**Dataset records**
════
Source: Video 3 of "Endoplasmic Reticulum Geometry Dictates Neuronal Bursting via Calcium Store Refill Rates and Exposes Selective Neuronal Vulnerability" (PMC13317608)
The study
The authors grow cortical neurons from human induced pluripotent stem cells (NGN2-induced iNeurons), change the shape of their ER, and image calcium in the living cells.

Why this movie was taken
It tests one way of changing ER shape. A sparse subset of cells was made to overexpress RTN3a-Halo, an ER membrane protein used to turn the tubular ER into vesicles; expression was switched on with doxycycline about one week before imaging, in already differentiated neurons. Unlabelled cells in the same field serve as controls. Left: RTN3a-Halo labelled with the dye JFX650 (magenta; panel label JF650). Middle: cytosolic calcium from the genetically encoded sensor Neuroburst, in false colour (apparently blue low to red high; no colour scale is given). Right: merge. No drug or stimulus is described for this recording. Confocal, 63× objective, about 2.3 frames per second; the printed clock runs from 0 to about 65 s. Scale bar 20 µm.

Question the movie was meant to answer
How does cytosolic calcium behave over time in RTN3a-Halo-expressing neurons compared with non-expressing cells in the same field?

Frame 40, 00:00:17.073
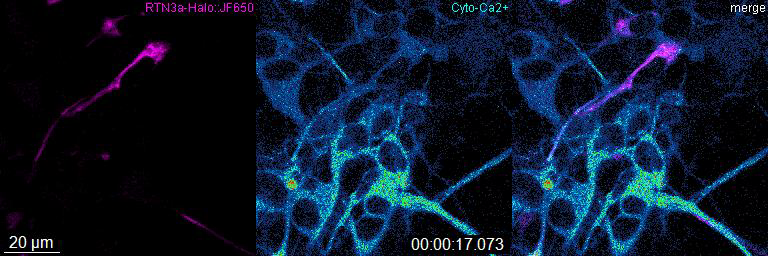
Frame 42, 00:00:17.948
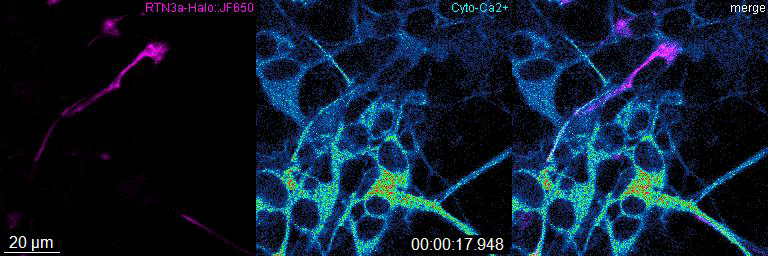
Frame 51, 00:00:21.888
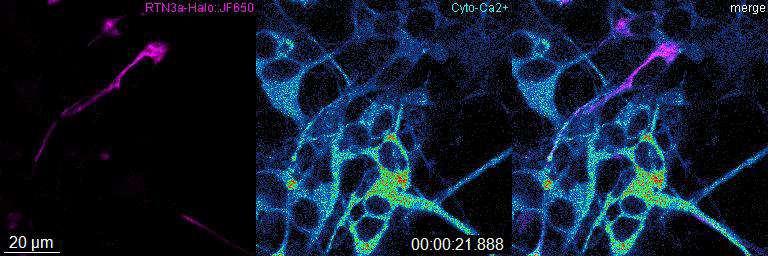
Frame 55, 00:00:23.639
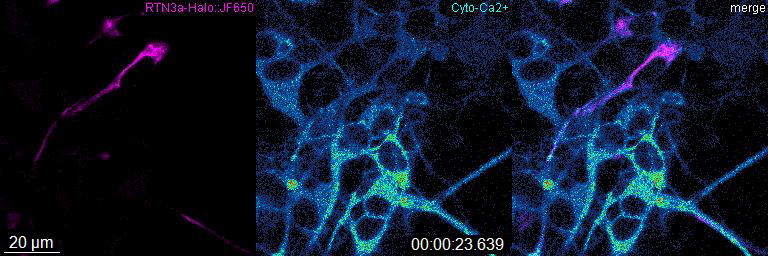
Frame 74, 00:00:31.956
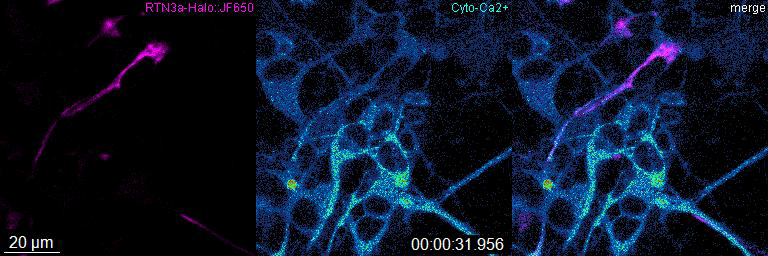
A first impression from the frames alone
Two RTN3a-expressing cell bodies stay flat through three complete bursts that recruit their neighbours. Seen: Neuroburst in both labelled cell bodies shows no clear rise around frames 42-56, 83-98 and 124-141. The notes put the change at about 2-6%. The unlabelled upper-left soma rests at a similar displayed level and gains about half. RTN3a-Halo label stays steady, so the cells do not simply leave focus. Inference: the labelled neurons may not be driven, may not fire, or may fire with a strongly blunted calcium signal. These are different biologies that this recording cannot separate. ER shape is not resolved, and only two cell bodies are seen.

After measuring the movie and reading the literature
RTN3a cell bodies stay quiet during neighbours' bursts
Two of two nerve cell bodies strongly making extra RTN3a show almost no calcium rise during three bursts that light up their neighbours, which is the result this movie was published to show.

Missing tests come first. The movie has no voltage recording, no Halo-only control for bursting and no proof that the sensor works in the two labelled cells. It cannot show why they are quiet, and ER shape is not visible in it.

What is seen is clear. Cultured human neurons in this field share slow calcium waves. In 3 of 3 complete waves, 2 of 2 strongly RTN3a-labelled cell bodies rise by less than 5%. Rings of cytoplasm around 16 unlabelled nuclei all rise by at least 15%, and 12 of 16 by at least 20%. A neighbouring unlabelled cell at similar resting brightness rises 44-46%. The field does not drift, and the resting signal in the labelled cells is not label leaking into the calcium channel.

Several measurements soften the picture. The main soma's 3-4% rise is locked to the waves, although nearby haze rises by a similar amount. A dimly labelled third cell gives 5-11%. The second cell's label brightens over time. A round unlabelled body is flat and a few unlabelled profiles are weak, some of them near the labelled cells. Label-positive distal neurites rise by up to 64%. Beside the dendrite that signal belongs to an almost unlabelled fibre; farther on the two cannot be separated. I give a truly active labelled neurite under a silent soma 0.08.

No other movie opened repeats this exact experiment. A different ER-disrupting protein gives a similar picture in Video 4: 28 of 29 strongly labelled objects quiet, against 6 of 25 unlabelled. With abundant RTN3a, Video 5 loses its shared waves (correlation 0.85 to 0.04).

The paper already reports this: labelled neurons inactive, neighbours firing, citing this video, with about four flat RTN3a traces plotted. It also stimulated RTN3a neurons electrically. They do respond, but with declining peaks. Together with slow refill and near-normal stores, this favours failure to sustain bursts. Since stimulated cells can respond, missing drive in these two silent cells remains a live rival at 0.25.

Verdict: real, in line with two other movies, and already the headline use of this recording. The first reader's caution about cause was right. Nothing about the cell-body silence is new.

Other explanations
1. Cells not driven or not firing: about 0.25, and may coexist with slow refill. For: weak unlabelled rings lie in the same region (2 of the 4 weakest), and the movie has no measure of drive. Against: a bursting fibre runs beside the labelled dendrite, though contact is not proof of synapse; the paper says most cells in the well were checked for bursts before expression was switched on, but not these cells.
2. Sensor unresponsive, saturated or masked: about 0.07. Resting level is similar to a bursting cell, is mid-scale and is not label bleed-through. RTN3a neurons respond with Cal-520 and GCaMP8, but no test of Neuroburst in these cells exists.
3. Harm from overexpression or viral load, unrelated to ER shape: about 0.15. The paper reports no significant excess death (n=3 wells) and no ER stress with RTN3a. Against the cause claim: the Sec61b and KDEL overexpression controls that I found in the text were used for viability, not bursting.
4. Chance with two cells: about 0.1. About four flat RTN3a traces in Figure 2G and 28 of 29 objects in Video 4 lower it.
5. Focus, drift or display artefact: below 0.03.
Rivals overlap, so these do not sum to one.

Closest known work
Nearest opened: PMC13317608, the source. Same movie, same observation, proposed mechanism. Left as new for the cell-body silence: nothing.
Next nearest opened (selected passages): PMC10072275. Loss of Drosophila Rtnl1 lowers evoked presynaptic cytosolic, ER and mitochondrial calcium signals. Same theme; differs in loss rather than excess of a reticulon, fly terminals, and a cause in fewer STIM-mediated ER-plasma membrane contacts.
Not opened, abstracts only: PMC6876568 (excess reticulon fragments ER in fly and COS-7), PMC5021524 (high Rtn4a fragments ER), PMC5327485 (atlastin changes store-operated entry in PC-12 cells).

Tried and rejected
Standard colour maps did not fit the display. Drift, repeated frames and loss of label were rejected as causes. Label bleed-through as the source of the resting signal was rejected. 'Completely flat' was rejected for the main soma: its rise is burst-locked, though haze-sized. 'Label stays steady' was rejected for the second cell. 'Every unlabelled structure bursts' was rejected. A calcium gradient along the labelled dendrite was rejected as a finding, because the signal lies about 5 px to the side. Timing at 0.44 s per frame could not separate the bundled neurite from neighbours; half-rise times in the soma trace are noise. One upper-left ROI lay partly off the cell and was replaced by that at (25,95). Automatic segmentation of Video 3 merged neighbouring cells into single objects (one of 11,276 px), so hand-placed rings were used for its count.
════
**Work instruction**
The answer should hold every entry exactly as given and no pictures at all.

**Reply to the task**
Source: Video 3 of "Endoplasmic Reticulum Geometry Dictates Neuronal Bursting via Calcium Store Refill Rates and Exposes Selective Neuronal Vulnerability" (PMC13317608)
The study
The authors grow cortical neurons from human induced pluripotent stem cells (NGN2-induced iNeurons), change the shape of their ER, and image calcium in the living cells.

Why this movie was taken
It tests one way of changing ER shape. A sparse subset of cells was made to overexpress RTN3a-Halo, an ER membrane protein used to turn the tubular ER into vesicles; expression was switched on with doxycycline about one week before imaging, in already differentiated neurons. Unlabelled cells in the same field serve as controls. Left: RTN3a-Halo labelled with the dye JFX650 (magenta; panel label JF650). Middle: cytosolic calcium from the genetically encoded sensor Neuroburst, in false colour (apparently blue low to red high; no colour scale is given). Right: merge. No drug or stimulus is described for this recording. Confocal, 63× objective, about 2.3 frames per second; the printed clock runs from 0 to about 65 s. Scale bar 20 µm.

Question the movie was meant to answer
How does cytosolic calcium behave over time in RTN3a-Halo-expressing neurons compared with non-expressing cells in the same field?

Frame 40, 00:00:17.073
Frame 42, 00:00:17.948
Frame 51, 00:00:21.888
Frame 55, 00:00:23.639
Frame 74, 00:00:31.956
A first impression from the frames alone
Two RTN3a-expressing cell bodies stay flat through three complete bursts that recruit their neighbours. Seen: Neuroburst in both labelled cell bodies shows no clear rise around frames 42-56, 83-98 and 124-141. The notes put the change at about 2-6%. The unlabelled upper-left soma rests at a similar displayed level and gains about half. RTN3a-Halo label stays steady, so the cells do not simply leave focus. Inference: the labelled neurons may not be driven, may not fire, or may fire with a strongly blunted calcium signal. These are different biologies that this recording cannot separate. ER shape is not resolved, and only two cell bodies are seen.

After measuring the movie and reading the literature
RTN3a cell bodies stay quiet during neighbours' bursts
Two of two nerve cell bodies strongly making extra RTN3a show almost no calcium rise during three bursts that light up their neighbours, which is the result this movie was published to show.

Missing tests come first. The movie has no voltage recording, no Halo-only control for bursting and no proof that the sensor works in the two labelled cells. It cannot show why they are quiet, and ER shape is not visible in it.

What is seen is clear. Cultured human neurons in this field share slow calcium waves. In 3 of 3 complete waves, 2 of 2 strongly RTN3a-labelled cell bodies rise by less than 5%. Rings of cytoplasm around 16 unlabelled nuclei all rise by at least 15%, and 12 of 16 by at least 20%. A neighbouring unlabelled cell at similar resting brightness rises 44-46%. The field does not drift, and the resting signal in the labelled cells is not label leaking into the calcium channel.

Several measurements soften the picture. The main soma's 3-4% rise is locked to the waves, although nearby haze rises by a similar amount. A dimly labelled third cell gives 5-11%. The second cell's label brightens over time. A round unlabelled body is flat and a few unlabelled profiles are weak, some of them near the labelled cells. Label-positive distal neurites rise by up to 64%. Beside the dendrite that signal belongs to an almost unlabelled fibre; farther on the two cannot be separated. I give a truly active labelled neurite under a silent soma 0.08.

No other movie opened repeats this exact experiment. A different ER-disrupting protein gives a similar picture in Video 4: 28 of 29 strongly labelled objects quiet, against 6 of 25 unlabelled. With abundant RTN3a, Video 5 loses its shared waves (correlation 0.85 to 0.04).

The paper already reports this: labelled neurons inactive, neighbours firing, citing this video, with about four flat RTN3a traces plotted. It also stimulated RTN3a neurons electrically. They do respond, but with declining peaks. Together with slow refill and near-normal stores, this favours failure to sustain bursts. Since stimulated cells can respond, missing drive in these two silent cells remains a live rival at 0.25.

Verdict: real, in line with two other movies, and already the headline use of this recording. The first reader's caution about cause was right. Nothing about the cell-body silence is new.

Other explanations
1. Cells not driven or not firing: about 0.25, and may coexist with slow refill. For: weak unlabelled rings lie in the same region (2 of the 4 weakest), and the movie has no measure of drive. Against: a bursting fibre runs beside the labelled dendrite, though contact is not proof of synapse; the paper says most cells in the well were checked for bursts before expression was switched on, but not these cells.
2. Sensor unresponsive, saturated or masked: about 0.07. Resting level is similar to a bursting cell, is mid-scale and is not label bleed-through. RTN3a neurons respond with Cal-520 and GCaMP8, but no test of Neuroburst in these cells exists.
3. Harm from overexpression or viral load, unrelated to ER shape: about 0.15. The paper reports no significant excess death (n=3 wells) and no ER stress with RTN3a. Against the cause claim: the Sec61b and KDEL overexpression controls that I found in the text were used for viability, not bursting.
4. Chance with two cells: about 0.1. About four flat RTN3a traces in Figure 2G and 28 of 29 objects in Video 4 lower it.
5. Focus, drift or display artefact: below 0.03.
Rivals overlap, so these do not sum to one.

Closest known work
Nearest opened: PMC13317608, the source. Same movie, same observation, proposed mechanism. Left as new for the cell-body silence: nothing.
Next nearest opened (selected passages): PMC10072275. Loss of Drosophila Rtnl1 lowers evoked presynaptic cytosolic, ER and mitochondrial calcium signals. Same theme; differs in loss rather than excess of a reticulon, fly terminals, and a cause in fewer STIM-mediated ER-plasma membrane contacts.
Not opened, abstracts only: PMC6876568 (excess reticulon fragments ER in fly and COS-7), PMC5021524 (high Rtn4a fragments ER), PMC5327485 (atlastin changes store-operated entry in PC-12 cells).

Tried and rejected
Standard colour maps did not fit the display. Drift, repeated frames and loss of label were rejected as causes. Label bleed-through as the source of the resting signal was rejected. 'Completely flat' was rejected for the main soma: its rise is burst-locked, though haze-sized. 'Label stays steady' was rejected for the second cell. 'Every unlabelled structure bursts' was rejected. A calcium gradient along the labelled dendrite was rejected as a finding, because the signal lies about 5 px to the side. Timing at 0.44 s per frame could not separate the bundled neurite from neighbours; half-rise times in the soma trace are noise. One upper-left ROI lay partly off the cell and was replaced by that at (25,95). Automatic segmentation of Video 3 merged neighbouring cells into single objects (one of 11,276 px), so hand-placed rings were used for its count.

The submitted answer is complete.